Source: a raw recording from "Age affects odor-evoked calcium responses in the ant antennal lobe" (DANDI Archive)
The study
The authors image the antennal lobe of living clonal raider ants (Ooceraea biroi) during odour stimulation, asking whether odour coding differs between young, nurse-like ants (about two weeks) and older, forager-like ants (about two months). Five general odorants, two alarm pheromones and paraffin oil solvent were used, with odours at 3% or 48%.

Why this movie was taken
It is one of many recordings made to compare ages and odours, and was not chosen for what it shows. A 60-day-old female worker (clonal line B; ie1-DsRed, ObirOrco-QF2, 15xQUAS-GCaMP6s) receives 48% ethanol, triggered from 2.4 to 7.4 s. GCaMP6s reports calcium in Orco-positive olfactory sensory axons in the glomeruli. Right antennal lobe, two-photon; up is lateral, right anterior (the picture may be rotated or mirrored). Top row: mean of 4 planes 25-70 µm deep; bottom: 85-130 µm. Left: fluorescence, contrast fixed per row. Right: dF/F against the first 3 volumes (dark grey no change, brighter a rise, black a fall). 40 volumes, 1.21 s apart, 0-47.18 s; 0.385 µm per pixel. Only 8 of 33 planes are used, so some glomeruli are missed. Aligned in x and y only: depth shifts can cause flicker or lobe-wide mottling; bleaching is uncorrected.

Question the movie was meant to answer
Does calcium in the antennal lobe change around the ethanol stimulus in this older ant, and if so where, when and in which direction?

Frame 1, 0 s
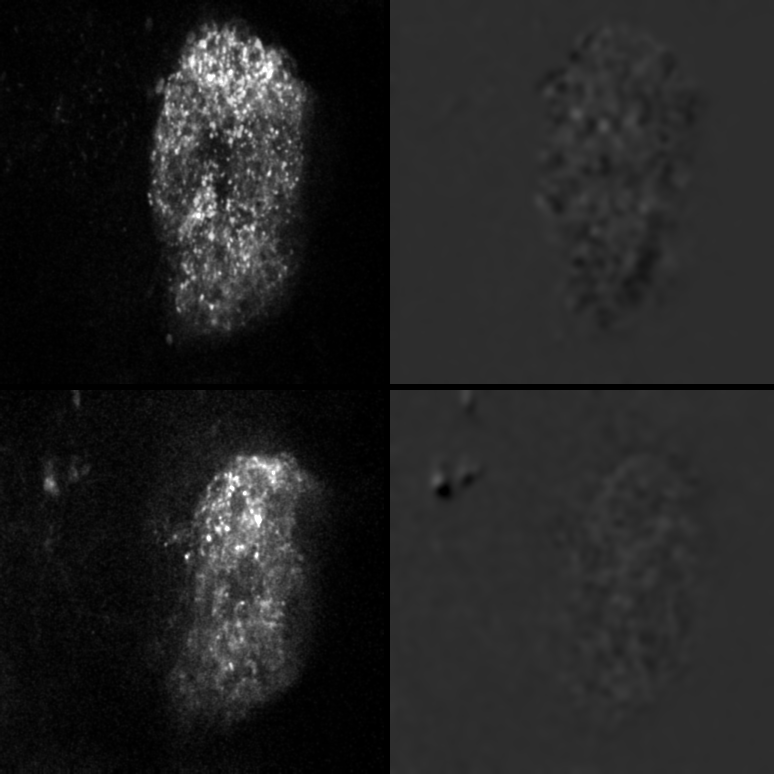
The antennal lobe is the first odour-processing centre in the ant brain, and here it is seen through its input axons alone. Olfactory sensory neurons in the antenna use odorant receptors paired with the co-receptor Orco, which together form cation channels. In insects generally, axons sharing a receptor converge on one glomerulus, so an odour is represented by which glomeruli are active. Spikes reaching the terminals open calcium channels, driving transmitter release onto projection neurons and local interneurons. GCaMP6s reports that calcium; local inhibition can also lower it. The ethanol pulse will test which of these inputs an old, forager-age worker recruits.

The lobe is now at rest, 2.4 s before the stimulus trigger. GCaMP6s already fills it with a fine punctate texture, probably axon branches and terminals, most densely at the lateral end. Brightness here reflects expression, axon density and depth as well as resting calcium, so bright regions need not be more active. The dF/F shows only weak speckle, stronger in the superficial planes, with a slightly darker strip along their anterior-medial edge. Because this volume is part of its own baseline, these differences are probably noise, slight movement or minor spontaneous fluctuation. No glomerulus stands out as active.

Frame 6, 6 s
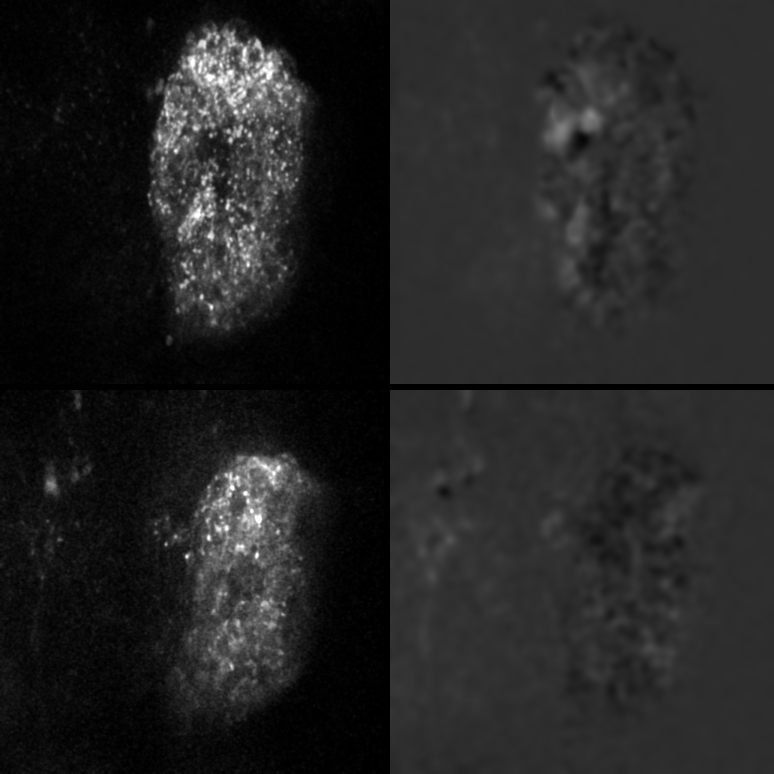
Ethanol is now probably driving a small, spatially restricted set of olfactory sensory inputs. In the superficial planes, axons at the posterior edge of the lateral half raise their calcium in two adjoining patches. The rise is absent at about 4 s, reaches about 25% at 5 s and 40% by 6 s. Weaker rises of roughly 15-20% appear at the lateral end and farther medially along the posterior edge. Their persistence and growth set them apart from the earlier speckle. The lag of roughly 1-2.5 s after the trigger probably combines odour delivery, spike-driven calcium entry and GCaMP6s's slow rise, sampled only every 1.21 s.

Fine labelled fibres behind the lobe, already faintly visible at rest, also brighten in place from about 4 s. They may be other labelled neurites responding to the odour or its air flow; their identity is unknown.

A compact dip sits between the two strongest patches. It could reflect an input losing its resting activity, through receptor inhibition or presynaptic inhibition by local interneurons, but tissue shift is also possible. The deep axons show only diffuse, slightly darker mottling, with no clear glomerular response, so broad inhibition cannot be inferred.

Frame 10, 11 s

=====

In the records above, find each line with the word "deep" and copy it out.

Solution:
It is one of many recordings made to compare ages and odours, and was not chosen for what it shows. A 60-day-old female worker (clonal line B; ie1-DsRed, ObirOrco-QF2, 15xQUAS-GCaMP6s) receives 48% ethanol, triggered from 2.4 to 7.4 s. GCaMP6s reports calcium in Orco-positive olfactory sensory axons in the glomeruli. Right antennal lobe, two-photon; up is lateral, right anterior (the picture may be rotated or mirrored). Top row: mean of 4 planes 25-70 µm deep; bottom: 85-130 µm. Left: fluorescence, contrast fixed per row. Right: dF/F against the first 3 volumes (dark grey no change, brighter a rise, black a fall). 40 volumes, 1.21 s apart, 0-47.18 s; 0.385 µm per pixel. Only 8 of 33 planes are used, so some glomeruli are missed. Aligned in x and y only: depth shifts can cause flicker or lobe-wide mottling; bleaching is uncorrected.
A compact dip sits between the two strongest patches. It could reflect an input losing its resting activity, through receptor inhibition or presynaptic inhibition by local interneurons, but tissue shift is also possible. The deep axons show only diffuse, slightly darker mottling, with no clear glomerular response, so broad inhibition cannot be inferred.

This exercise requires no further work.